When it comes to organizing my life, I like to keep it simple. I fail at journaling, my agenda is a mess, and I lose everything if it’s not on my phone. So, something that is attainable for me and has helped me feel more balanced is keeping two separate lists taped above my desk. One with things I’ve accomplished and one with my future goals. I’ll check things off as I progress, moving them to the ‘done’ column. It seems elementary, but visualizing your achievements is a huge motivator. It really grounds me and reminds me that I actually have done a lot of good things which acts as incentive to tackle the rest moving forward. 

 

Take Care of Your Mental and Physical Health

Talk to a counselor if you’re experiencing mental strain. Eat three nutritious meals a day. Take your medication if it is prescribed to you. Get your body moving and hydrate well. 

These are all super simple things we should do to maintain or improve our mental and physical condition. When things get hectic for me, these two things fall at the bottom of the totem poll. I neglect this far too frequently, though it is the foundation of my productivity in the first place. Seems counter-intuitive, and it is, but I’m making it a goal to prioritize my body and mind. You should too!

Know and Be Confident in Who You Are

Of course you know yourself, you are you, but do you know yourself? It’s easy to get caught up in everyone else’s lives because of the social media revolving world we’re living in, which also makes it possible to fall victim to comparison and ultimately impersonation. It’s important to stay on top of yourself and reinforce your core values, beliefs, passions, and presentation. Talk with yourself. No, seriously! Talk things out and figure out the type of person you want to be. Talk about what you’ve fought for and why that is important to you, set boundaries for yourself, reinvigorate an old passion, and think about where today’s actions will lead you in the future.

Establishing that solid relationship with yourself will make life a breeze. It won’t happen over night and it will change as your life progresses, so as it does … keep yourself in check. Confidence will come with time and you’ll continually learn new things about your abilities and know how to handle curve-balls that may alter those core beliefs.
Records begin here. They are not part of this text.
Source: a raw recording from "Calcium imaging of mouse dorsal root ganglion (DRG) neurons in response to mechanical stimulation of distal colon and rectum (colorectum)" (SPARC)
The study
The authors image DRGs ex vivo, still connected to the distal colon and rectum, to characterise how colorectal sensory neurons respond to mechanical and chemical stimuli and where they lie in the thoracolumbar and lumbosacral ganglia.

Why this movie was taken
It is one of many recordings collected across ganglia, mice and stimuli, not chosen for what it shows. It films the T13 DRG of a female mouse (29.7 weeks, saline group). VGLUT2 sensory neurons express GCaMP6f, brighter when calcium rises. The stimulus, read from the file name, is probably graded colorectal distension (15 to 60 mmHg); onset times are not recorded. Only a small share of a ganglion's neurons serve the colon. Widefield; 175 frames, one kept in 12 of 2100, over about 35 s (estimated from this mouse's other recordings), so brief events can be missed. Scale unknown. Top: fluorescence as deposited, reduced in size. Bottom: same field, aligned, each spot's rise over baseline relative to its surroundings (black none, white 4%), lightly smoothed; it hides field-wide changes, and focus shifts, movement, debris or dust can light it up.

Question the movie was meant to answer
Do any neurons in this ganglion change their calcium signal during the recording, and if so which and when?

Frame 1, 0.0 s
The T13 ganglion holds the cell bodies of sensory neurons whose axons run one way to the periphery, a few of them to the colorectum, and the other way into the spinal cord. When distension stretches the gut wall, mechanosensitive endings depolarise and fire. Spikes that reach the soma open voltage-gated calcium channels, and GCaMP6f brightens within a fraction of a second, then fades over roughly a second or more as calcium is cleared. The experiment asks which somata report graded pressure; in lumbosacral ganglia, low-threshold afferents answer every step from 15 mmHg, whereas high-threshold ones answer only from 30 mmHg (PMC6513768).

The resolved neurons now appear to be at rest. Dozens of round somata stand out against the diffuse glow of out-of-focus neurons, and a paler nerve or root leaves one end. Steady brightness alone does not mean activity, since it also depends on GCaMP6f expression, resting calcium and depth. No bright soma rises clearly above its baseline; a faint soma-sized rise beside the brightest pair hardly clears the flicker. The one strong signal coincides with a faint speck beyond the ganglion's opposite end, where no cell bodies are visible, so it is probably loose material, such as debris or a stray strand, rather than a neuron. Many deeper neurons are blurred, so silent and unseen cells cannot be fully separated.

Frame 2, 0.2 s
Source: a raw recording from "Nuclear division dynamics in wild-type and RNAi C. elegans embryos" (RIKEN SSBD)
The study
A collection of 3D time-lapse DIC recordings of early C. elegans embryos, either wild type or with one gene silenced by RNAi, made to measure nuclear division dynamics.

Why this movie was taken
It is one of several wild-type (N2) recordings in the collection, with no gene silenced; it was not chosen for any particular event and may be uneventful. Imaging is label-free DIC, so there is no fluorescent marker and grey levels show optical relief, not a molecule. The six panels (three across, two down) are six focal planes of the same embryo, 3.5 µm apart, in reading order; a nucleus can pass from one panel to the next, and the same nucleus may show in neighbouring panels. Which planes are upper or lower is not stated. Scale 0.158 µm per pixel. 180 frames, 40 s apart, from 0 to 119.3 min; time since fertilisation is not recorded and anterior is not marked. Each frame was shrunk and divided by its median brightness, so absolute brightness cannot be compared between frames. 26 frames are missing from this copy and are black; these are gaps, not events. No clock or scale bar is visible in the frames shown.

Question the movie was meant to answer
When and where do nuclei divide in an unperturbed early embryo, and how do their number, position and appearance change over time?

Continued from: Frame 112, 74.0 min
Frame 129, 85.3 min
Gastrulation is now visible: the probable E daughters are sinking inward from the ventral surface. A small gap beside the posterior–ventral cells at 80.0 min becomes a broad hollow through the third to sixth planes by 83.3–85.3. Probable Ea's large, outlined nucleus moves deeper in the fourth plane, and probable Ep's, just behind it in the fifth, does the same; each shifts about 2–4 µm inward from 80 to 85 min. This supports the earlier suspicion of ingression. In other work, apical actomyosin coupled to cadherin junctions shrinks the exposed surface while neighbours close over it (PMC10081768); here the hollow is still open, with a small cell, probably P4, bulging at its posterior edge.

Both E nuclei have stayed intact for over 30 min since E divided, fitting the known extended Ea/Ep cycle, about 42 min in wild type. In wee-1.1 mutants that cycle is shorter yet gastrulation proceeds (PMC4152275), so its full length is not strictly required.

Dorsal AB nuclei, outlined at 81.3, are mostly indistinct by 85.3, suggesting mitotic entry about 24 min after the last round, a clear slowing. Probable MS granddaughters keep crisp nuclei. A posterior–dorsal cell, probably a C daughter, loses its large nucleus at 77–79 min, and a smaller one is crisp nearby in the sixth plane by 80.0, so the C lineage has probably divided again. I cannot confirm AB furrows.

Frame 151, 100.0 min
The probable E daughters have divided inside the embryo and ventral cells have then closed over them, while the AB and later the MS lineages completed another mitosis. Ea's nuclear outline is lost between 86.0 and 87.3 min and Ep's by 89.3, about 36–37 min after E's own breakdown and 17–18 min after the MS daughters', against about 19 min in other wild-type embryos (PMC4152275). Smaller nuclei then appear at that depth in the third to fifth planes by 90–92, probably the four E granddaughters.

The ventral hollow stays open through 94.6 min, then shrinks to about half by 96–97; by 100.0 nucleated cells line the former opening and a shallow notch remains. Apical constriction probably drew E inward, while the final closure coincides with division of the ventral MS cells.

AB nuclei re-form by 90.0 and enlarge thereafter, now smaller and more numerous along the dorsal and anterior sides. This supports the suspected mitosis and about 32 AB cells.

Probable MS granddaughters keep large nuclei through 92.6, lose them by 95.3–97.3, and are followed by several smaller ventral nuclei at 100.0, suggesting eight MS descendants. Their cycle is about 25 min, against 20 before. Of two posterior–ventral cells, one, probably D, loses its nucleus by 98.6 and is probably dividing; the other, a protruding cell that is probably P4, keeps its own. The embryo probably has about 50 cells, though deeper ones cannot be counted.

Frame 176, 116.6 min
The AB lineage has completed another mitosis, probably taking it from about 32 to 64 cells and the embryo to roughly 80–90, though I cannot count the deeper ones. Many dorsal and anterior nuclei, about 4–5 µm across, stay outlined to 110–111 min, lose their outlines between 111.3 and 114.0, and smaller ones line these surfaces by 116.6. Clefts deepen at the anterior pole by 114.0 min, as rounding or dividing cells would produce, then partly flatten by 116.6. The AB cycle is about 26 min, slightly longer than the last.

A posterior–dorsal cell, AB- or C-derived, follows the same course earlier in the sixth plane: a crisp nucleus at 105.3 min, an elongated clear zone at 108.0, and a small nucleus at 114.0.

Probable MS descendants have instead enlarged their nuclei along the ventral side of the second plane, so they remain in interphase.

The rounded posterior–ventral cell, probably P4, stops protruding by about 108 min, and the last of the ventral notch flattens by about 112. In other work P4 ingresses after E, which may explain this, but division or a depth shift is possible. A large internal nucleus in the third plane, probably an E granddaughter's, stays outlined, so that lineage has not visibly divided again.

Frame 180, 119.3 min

I’m human and also have been extremely self conscious my whole life, so all of these things are a work in progress — I wrote this to help us both out. Don’t let this list intimidate you … take it step by step and at whatever pace works for you. There are always going to be good days and bad days when it comes to your confidence, but make it a goal to see yourself from a different perspective. Empathize with yourself how you would with someone else in the same situation. 

 

You’re strong, beautiful, intelligent, and capable. But, you don’t need me to tell you that. Believe it for yourself! You’re pretty awesome, so give yourself credit.